» **Task directions**:
The pictures in the listing below are to be skipped, while the lines between the line holding "Frame 39, 154 min" and the line holding "Frame 55, 219 min", inclusive, are to be output exactly.
....
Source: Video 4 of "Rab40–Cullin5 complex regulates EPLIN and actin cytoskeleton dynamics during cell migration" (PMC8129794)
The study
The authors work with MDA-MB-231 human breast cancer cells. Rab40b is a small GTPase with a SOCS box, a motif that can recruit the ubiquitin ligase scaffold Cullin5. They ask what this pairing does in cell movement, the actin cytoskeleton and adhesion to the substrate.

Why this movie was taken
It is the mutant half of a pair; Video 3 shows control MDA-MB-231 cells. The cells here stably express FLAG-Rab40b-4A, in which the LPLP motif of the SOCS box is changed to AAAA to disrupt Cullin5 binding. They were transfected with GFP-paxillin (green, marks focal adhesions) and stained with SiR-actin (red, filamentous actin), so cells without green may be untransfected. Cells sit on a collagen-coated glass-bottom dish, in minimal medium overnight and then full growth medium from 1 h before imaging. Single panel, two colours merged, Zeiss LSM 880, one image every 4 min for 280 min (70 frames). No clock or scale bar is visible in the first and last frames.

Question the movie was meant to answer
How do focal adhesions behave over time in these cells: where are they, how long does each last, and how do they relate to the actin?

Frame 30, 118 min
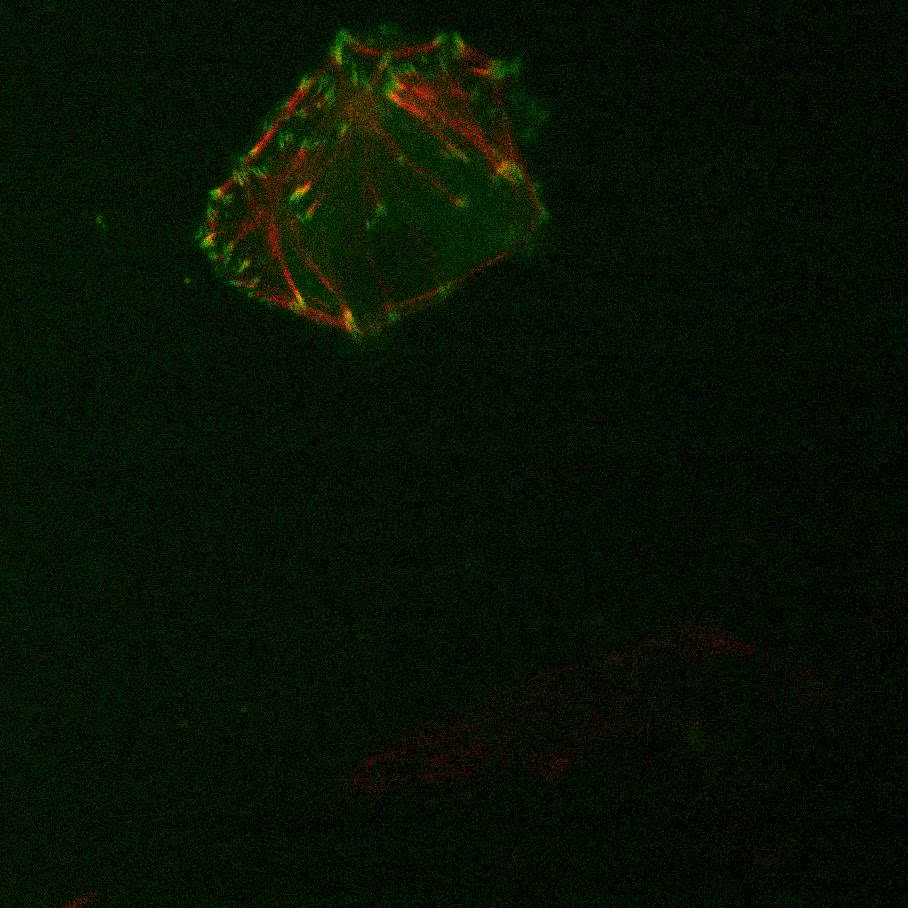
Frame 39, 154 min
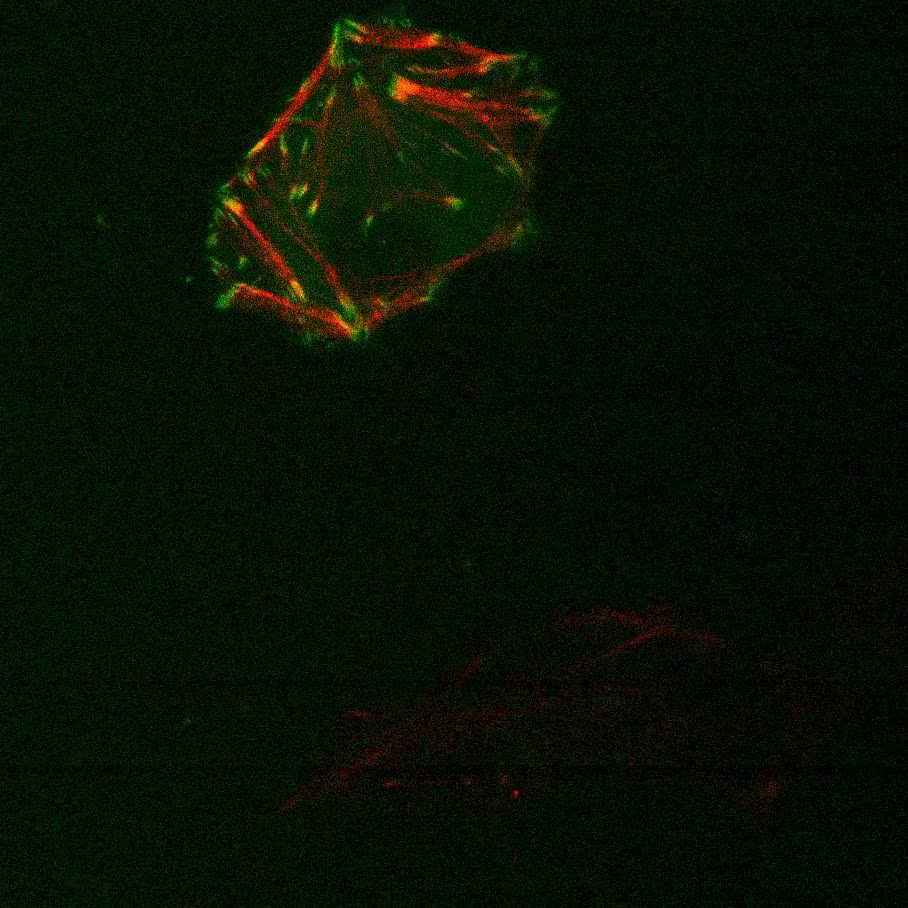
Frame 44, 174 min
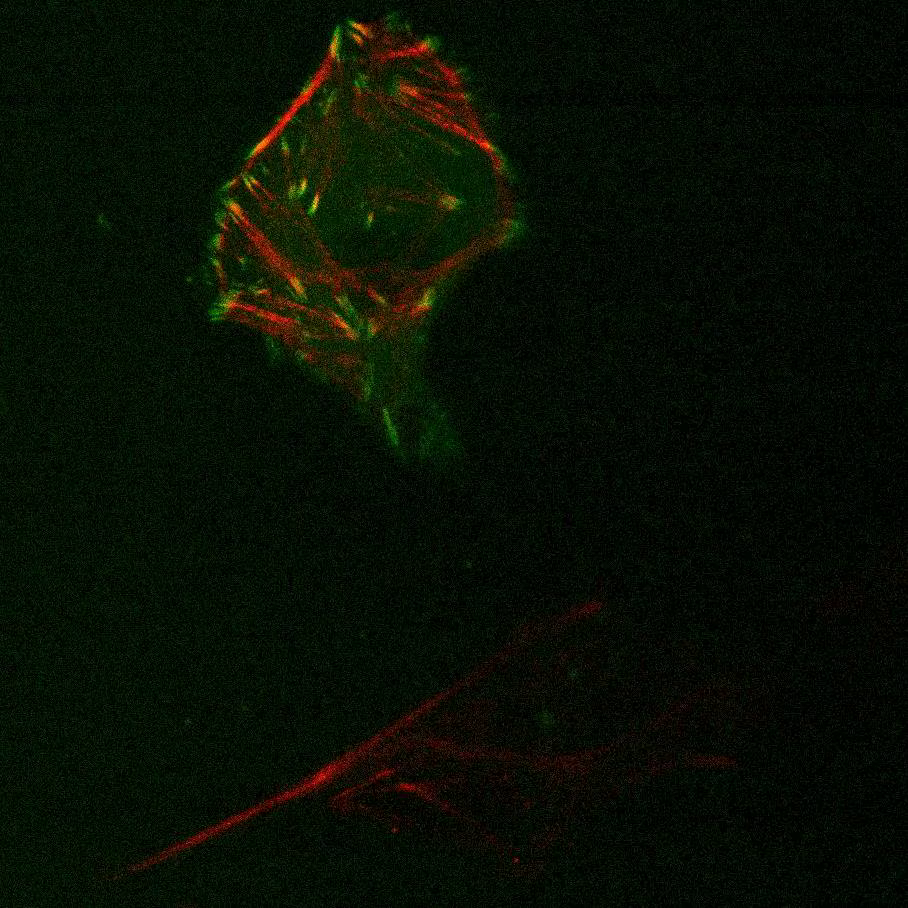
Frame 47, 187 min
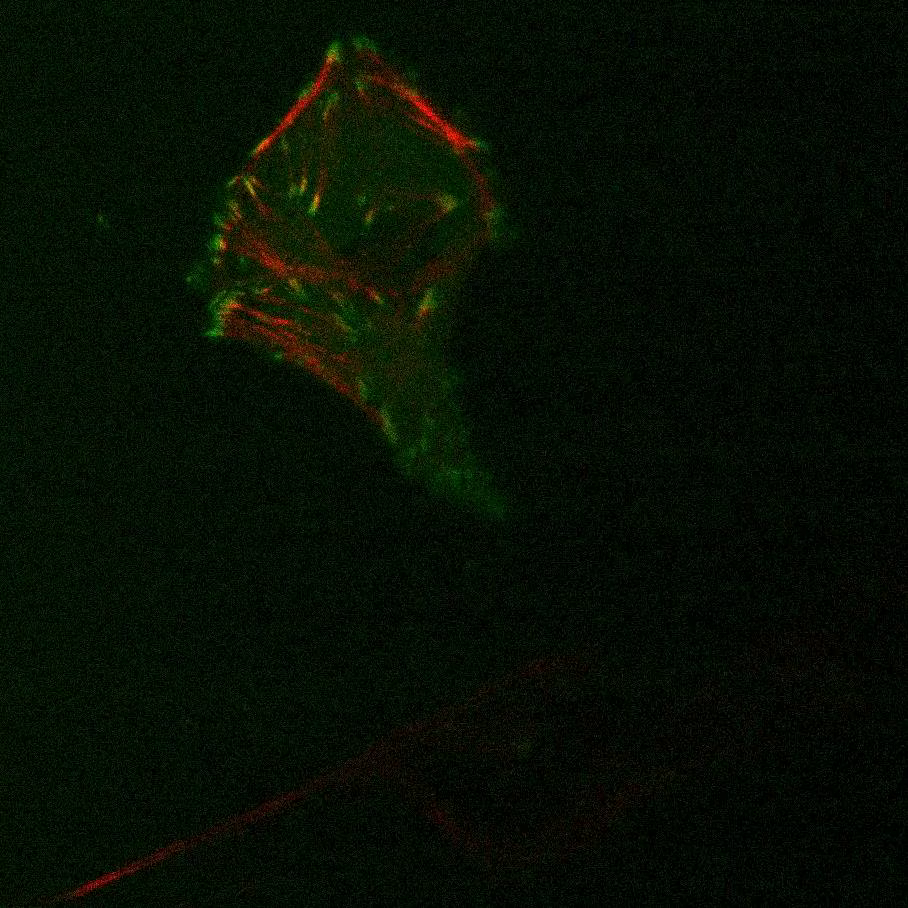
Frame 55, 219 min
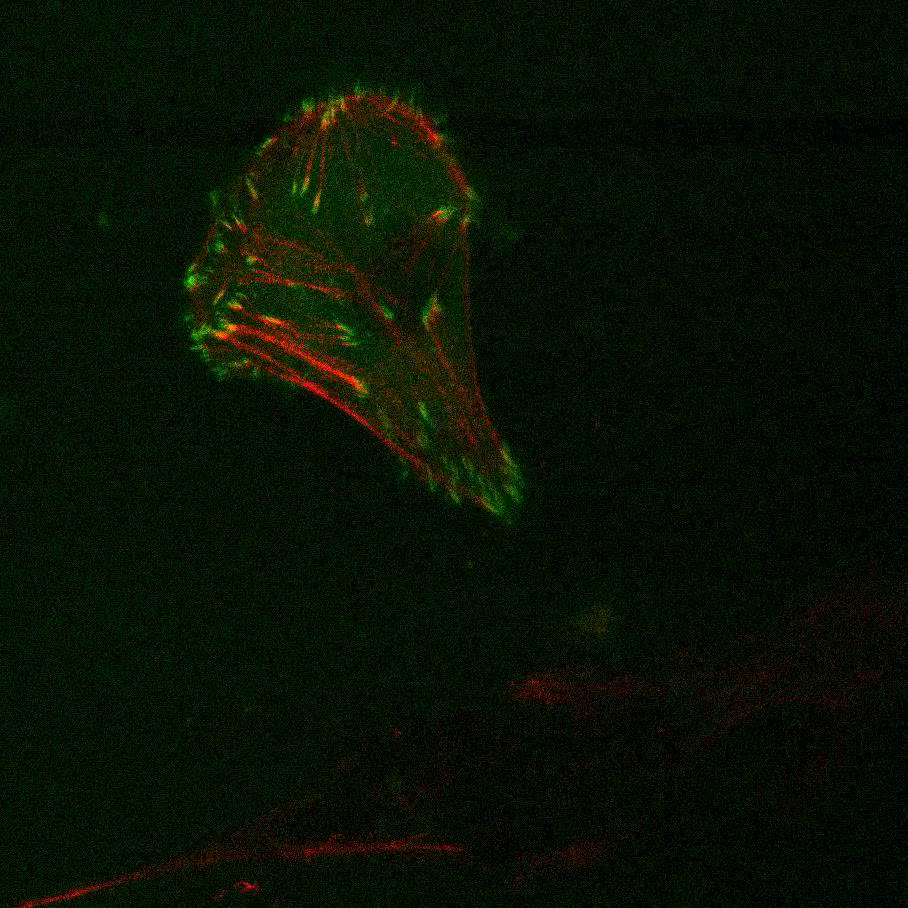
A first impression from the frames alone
One long-lived plaque swings its stress fibre, and probably its own long axis, through more than a right angle without letting go. Frames: from 101 to 142 min the fibre ending on this plaque runs toward the old front. At 150-191 min it runs sideways to a second inner plaque. At 199-231 min it points obliquely toward the arm, and by 239-264 min along the arm. The paxillin creeps only slightly and seems to elongate along the new direction by about 239 min. The notes record loss and recovery of actin here but not this rotation. Known: adhesions usually elongate along their load, and turning cells often replace adhesions. Inference: the plaque may act as a swivel, exchanging actin-binding partners while its integrin footing stays, so the cell reorients tension without rebuilding the anchor. It may matter for the mutant if disassembly is slow.

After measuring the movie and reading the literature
A sliding adhesion changes its actin cables
In one turning breast cancer cell, one of five inner attachment points examined had its actin cable re-aimed by about 120 degrees, and it did so by swapping cables, dividing into two lobes and sliding by about two of its own lengths, rather than by pivoting on a fixed foot.

This is one plaque: of five inner adhesions examined in one cell, only this one showed its actin bundle turning more than a right angle, and two of the others could not be scored. Force, integrin footing and molecular turnover cannot be tested here, and the control has too few long-lived inner adhesions to test a mutant effect.

The turning is real. The bundle leaving the plaque points up-left at frame 26 (160 deg), steepens to 134 by frame 35, lies sideways at 160-174 in frames 37-42, points down-left at 206-214 by frames 50-56 and nearly down at 256 by frame 62. Late on, the plaque's own axis turns from about 9 to 51 deg between frames 57 and 60 and the plaque elongates to an aspect ratio of 3.3. Actin leaking into green does not explain this, as the bare bundle then shows almost none. Earlier, though, the axis hardly moved while the bundle swung, and its later shortfall is unsteady (7-32 deg), so a true lag is not shown.

Two parts of the first reading fail. It is not one bundle swinging: two ridges coexist at frames 35-36, and between frames 45 and 48 the sideways bundle fades as a downward one strengthens. At frames 49-52 paxillin is clearly two lobes, and the upper fades; at frames 49-50 each lies in line with its own bundle. Before frame 49 two lobes cannot be told from one irregular plaque, and a focus jump falls between frames 48 and 49, so when it divided is unknown. Only frames 56-62 look like a continuous swing.

Nor does the foot stay. After correction for stage drift, the plaque travels about 35 px against a length of 11-22 px, and footprints 24-36 min apart may overlap by 7-15%; during the last swing about half is kept. The lineage is continuous between frames, but 4-min sampling could hide replacement by a neighbour.

The best account is a sliding adhesion that remodels along whichever bundle it holds. Exchange of bundles is seen; tension as cause is inference.

The source paper uses this movie for life span; none of the seven figures opened shows adhesion turning. Tojkander et al. imaged adhesions turning to align with their bundle, and sliding by treadmilling has been modelled. What is left as new, after a limited search, is the sequence of exchanges on one plaque, seen once.

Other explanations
(1) Literal swivel on a fixed footing for the whole sequence, about 7%: contradicted by the 35 px displacement and overlaps of 0.07-0.15. It stays possible for f57-66, where half the footprint is kept while the fibre swings about 35 deg. 
(2) Serial replacement by a new plaque beside the old, about 15%: favoured at f46-52 (overlap 0.07) and by two lobes at f49-52; against it, consecutive overlap never falls below 0.66, although 4-min frames could link two neighbours. 
(3) Artefact, under 3%: drift is small and opposite in x; bare-fibre green is near zero at f59-63. A steady-angle control, the plaque at (316,212), looked constant by eye but could not be confirmed by the ridge finder. 
(4) Effect specific to Rab40b-4A: cannot be judged.

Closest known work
PMC4714978 (Tojkander 2015, opened) is nearest: live GFP-paxillin and mCherry-actin in U2OS; distal adhesions linked to arc ends 'turned and aligned along the direction of arc' and enlarged. Same: the adhesion axis turns toward its bundle. Differs: alignment during arc fusion, with no report in the passages read of successive fibre exchanges on one sliding inner plaque. Left as new: that sequence, seen once. 
PMC12642665 (2025 preprint, opened): model in which adhesion sliding is treadmilling, not movement of an intact object; no turning in the passages read. 
PMC3136503 (opened): paxillin tracking that handles splitting and merging as routine events. 
PMC5725580 (abstract only): integrin LFA-1 orientation set by actin flow; molecular, not plaque, orientation. 
PMC8007706 (abstract only): inward-sliding adhesions with integrin beta3 mutation. 
A paper on longitudinal splitting of adhesions, recalled from memory, was searched for and not found.

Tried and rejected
Automated axis tracking of all adhesions gave median 'rotation' 36 deg in Video 4 (37 of 106 above 45 deg); viewed sites included debris, crowded clusters and merging adhesions, so the counts are not used. Fixed-pivot reading tested with stage-corrected footprints and rejected for the full interval. Ridge finding without an angle limit on five plaques failed on two and jumps to edge bundles on the target at f48 and f56. One- v two-Gaussian test is decisive only at f49-52. Lower-fibre fits before f49 have residuals of 2-5 px; fibre-to-lobe matching rests on f49-50 only. An earlier statement that the axis stays 20-30 deg short of the fibre was wrong; the gap is 7-32 deg.
....
» **Response area**:
Frame 39, 154 min
Frame 44, 174 min
Frame 47, 187 min
Frame 55, 219 min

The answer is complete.